METHODS: An ALI was computed for all study participants using available laboratory and clinical data on metabolic, cardiovascular and hypothalamic-pituitary-adrenal (HPA) axis factors. Physical and mental functioning/impairment was measured using the Medical Outcomes Study 36-item Short Form Health Survey (SF-36); current fatigue was measured using the 20-item multidimensional fatigue inventory (MFI); frequency and intensity of symptoms was measured using the 19-item symptom inventory (SI). Genetic programming, a nonlinear regression technique, was used to learn an ensemble of different predictive equations rather just than a single one. Statistical analysis was based on the calculation of the percentage of equations in the ensemble that utilized each input variable, producing a measure of the ‘utility’ of the variable for the predictive problem at hand. Traditional biostatistics methods include the median and Wilcoxon tests for comparing the median levels of subscale scores obtained on the SF-36, the MFI and the SI summary score.

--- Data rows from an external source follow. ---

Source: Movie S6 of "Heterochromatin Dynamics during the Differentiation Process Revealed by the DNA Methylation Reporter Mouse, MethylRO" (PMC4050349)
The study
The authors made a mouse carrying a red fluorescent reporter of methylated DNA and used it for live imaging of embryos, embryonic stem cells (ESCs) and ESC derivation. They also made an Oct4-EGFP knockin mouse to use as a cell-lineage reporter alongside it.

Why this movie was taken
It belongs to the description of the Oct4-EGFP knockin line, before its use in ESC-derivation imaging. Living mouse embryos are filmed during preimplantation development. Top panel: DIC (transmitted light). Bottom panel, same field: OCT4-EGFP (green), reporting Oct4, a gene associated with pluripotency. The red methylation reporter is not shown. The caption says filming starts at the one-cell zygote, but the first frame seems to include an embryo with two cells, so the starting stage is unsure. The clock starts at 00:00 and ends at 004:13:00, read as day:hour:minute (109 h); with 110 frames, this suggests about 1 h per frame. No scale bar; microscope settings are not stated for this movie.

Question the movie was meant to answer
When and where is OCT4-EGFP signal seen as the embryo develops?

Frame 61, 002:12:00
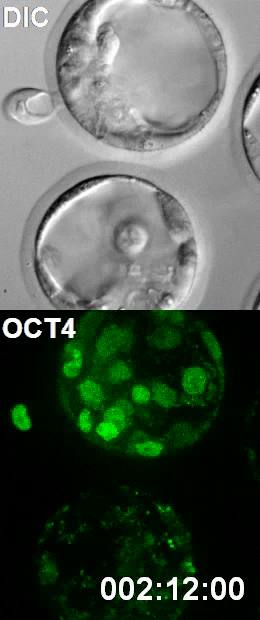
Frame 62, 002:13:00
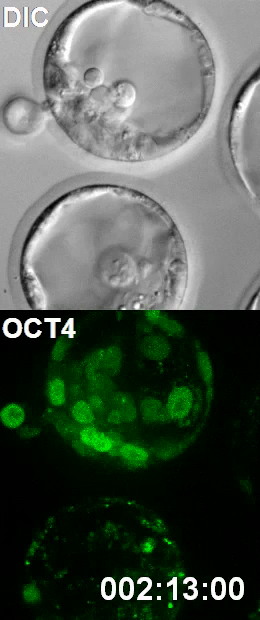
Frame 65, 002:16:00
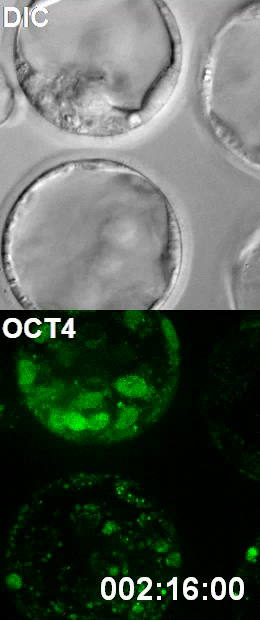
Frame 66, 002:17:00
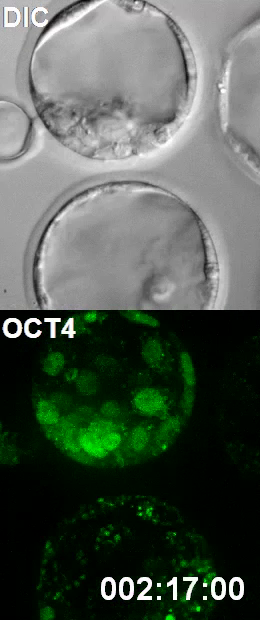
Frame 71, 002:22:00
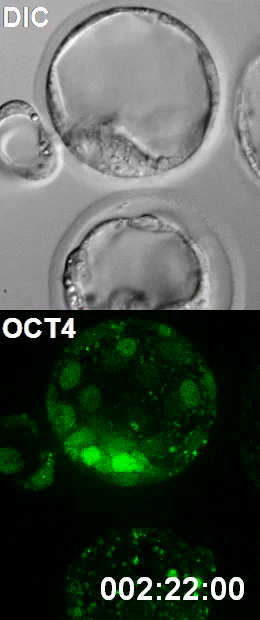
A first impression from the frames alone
The herniated vesicle inflates and deflates partly out of step with the parent blastocoel. Seen: cytoplasm and an OCT4-EGFP nucleus pass through the zona, and within hours the hernia is a clear, thin-walled vesicle. It crumples around frame 74 while the parent stays full, refills by frame 75, and is well inflated at frame 85 while the parent wall is buckled. Established: trophectoderm makes a lumen by sealing junctions and pumping ions. Inference: a very few trophectoderm-like cells may form a second, self-pumping lumen, with the neck sealed by cells. This would make it a natural minimal blastocoel. A valve-like neck fed by parent fluid is the main alternative. It is one embryo, and the hernia is not always in focus.

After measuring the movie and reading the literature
Tiny escaped cell bubble empties and refills
In one mouse embryo, a few cells squeezed out of the shell and formed a clear bubble that usually filled and emptied with the embryo's own cavity but sometimes changed size alone, much as larger outside portions of hatching mouse embryos are known to do.

The tests that would show whether the escaped bubble pumps its own fluid (dye continuity, fast 3D volumes, pump and junction staining, cutting the neck) cannot be run on this movie. What follows concerns one bubble on one embryo, at one image per hour.

The event is real. At frame 60 a solid bleb crosses a thick zona; at 61 it holds an OCT4-EGFP nucleus and a clear lumen; by 63 it is a thin-walled vesicle, and by 68 it contains two or three green bodies. That they are trophectoderm is inferred.

I measured vesicle and parent by hand and checked with edge and green-signal measures. Of 12 measurable hourly steps, both lumens changed together in 5, the vesicle changed alone in 2, and 5 were unresolved. None was reproducibly opposite. Of 2 two-hour steps, one was: from 86 to 88 the vesicle collapsed to a stub while the parent grew. The lone changes are the crumple at 74 and refill at 75, which both measures confirm (61 against 74 and 85 px by hand; 68 against 83 and 96 by edges) with a flat parent. The vesicle is inflated at 85 while the parent has buckled, but whether it grew then is unclear.

Several results weaken independence. Both collapse at 75-77. My first reading, that the vesicle shrinks at 77-79 while the parent refills, failed the second measure; it merely stays compact, a lag of one to two hours. Sizes correlate positively overall (rho 0.51).

Coupling is therefore partial. The lag argues against a freely open neck, but a plug or valve would produce it. The vesicle is at most a tenth of parent volume, so filling it from the parent at 74-75 would change parent radius by about 1.4 px, below error. Self-pumping is not excluded and not shown. Late loss of clear nuclei, multiple blebs at 74 and the final stub also fit failing cells.

The source paper does not mention the vesicle, although Figure S3E prints frame 61 with it in view; Figures 5 and 6 do not show it. Three other movies showed none in sampled frames.

The nearest work, PMC5383253, reports collapse of the outside portion in 64 of 74 figure-of-eight hatching mouse blastocysts, with no inside collapse, and pump and junction proteins outside; its authors favour flow from inside to outside. Related papers describe small openings and herniated blastocoels. What remains new is only the very small size and the mixed coupling in a single embryo. I rate it a new case of a known kind, of low interest.

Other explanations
1) Parent-fed vesicle with a plugged or valve-like neck and a leaky wall (about 0.55). For: hernia is at most about 10% of parent volume, so the 74-75 refill needs a fall of only about 1.4 px in parent radius, below error; 5 of 12 steps go together; PMC5383253 favours inside-to-outside flow. Against: nothing direct; the lag needs a blocked neck.
2) Self-pumping sealed few-cell lumen (about 0.15). For: two hernia-only steps; lag at 77-79; hand-fitted refill of 4.3 px/h at 79-82 is close to the parent's 5.0 px/h at 77-80, although the hernia rate is not confirmed by a second measure. Against: shared collapse; the 74-75 refill (8 px/h) is faster than any hourly parent refill measured; after f79 the hernia shows mainly puncta and no clear OCT4 nucleus.
3) Swelling vacuole or blebs of one or two damaged cells (about 0.25). For: lumen within 1 h beside one nucleus at f61; multiple blebs at f74; late puncta; stub with little green at the end. Against: repeated refilling over 25 h, more than one green body.
4) Focus, rotation or cropping artefact as the main cause (about 0.05). Against: about two-fold height changes with the neck in view. It does affect f65, 72, 84 and 87, and could contribute to f74.

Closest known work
Nearest: PMC5383253 (opened), mouse IVF blastocysts by time-lapse. Same: the part outside the zona expands, collapses and re-expands; outside collapse in 64/74 and inside collapse in 0/74 figure-of-eight embryos; ZO2, CDX2 and Na/K-ATPase similar outside; the authors suggest inside fluid flows out. Differs, and all that is left as new: a vesicle of only about 2-3 cells and at most about 10% of parent volume, with a shared collapse as well as lone changes, in one embryo.
PMC4682972 (opened): herniated blastocoels through small openings with ICM splitting; no fluid dynamics.
PMC3606362 (opened): 10 micron laser openings, early hatching and entrapment; no vesicle dynamics.
PMC11532623 (opened): review of figure-of-eight hatching and twinning; no few-cell vesicle in the passages read.
PMC5911372 (opened): drilled zonae and hatch dynamics; no passage on collapse found.

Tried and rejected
Automatic parent outline from green: merged embryos, discarded. Edge-based parent radius: agrees with hand fits within about 3 px except f78 and f85, each about 5.5 px lower by edge. Edge-based hernia height: usable at f73-77; contaminated by the parent wall or the search window at f78-86. Hernia shrinking at 77-79: withdrawn after a second measure. Hernia growth at 83-85: withdrawn, measures disagree. Reading f84 and f87 as collapse: rejected, vesicle off frame or not visible. Strict anti-phase: rejected. OCT4-EGFP as viability measure: inconclusive because puncta rise across the field. Volume balance: expected parent change is below error.

RESULTS: Among CFS patients, but not controls, a high level of AL was significantly associated with lower median values (indicating worse health) of bodily pain, physical functioning and general symptom frequency/intensity. Using genetic programming, the ALI was determined to be a better predictor of these three health measures than any subcombination of ALI components among cases, but not controls.

 

Source: Goertzel BN, Pennachin C, de Souza Coelho L, Maloney EM, Jones JF, Gurbaxani B. Allostatic load is associated with symptoms in chronic fatigue syndrome patients. Pharmacogenomics. 2006 Apr;7(3):485-94. https://www.ncbi.nlm.nih.gov/pubmed/16610958

 

Combinations of single nucleotide polymorphisms in neuroendocrine effector and receptor genes predict chronic fatigue syndrome

Abstract:

OBJECTIVE: This paper asks whether the presence of chronic fatigue syndrome (CFS) can be more accurately predicted from single nucleotide polymorphism (SNP) profiles than would occur by chance.

METHODS: Specifically, given SNP profiles for 43 CFS patients, together with 58 controls, we used an enumerative search to identify an ensemble of conjunctive rules that predict whether a patient has CFS.

RESULTS: The accuracy of the rules reached 76.3%, with the highest accuracy rules yielding 49 true negatives, 15 false negatives, 28 true positives and nine false positives (odds ratio [OR] 8.94, p < 0.0001). Analysis of the SNPs used most frequently in the overall ensemble of rules gave rise to a list of ‘most important SNPs’, which was not identical to the list of ‘most differentiating SNPs’ that one would calculate via studying each SNP independently. The top three genes containing the SNPs accounting for the highest accumulated importances were neuronal tryptophan hydroxylase (TPH2), catechol-O-methyltransferase (COMT) and nuclear receptor subfamily 3, group C, member 1 glucocorticoid receptor (NR3C1).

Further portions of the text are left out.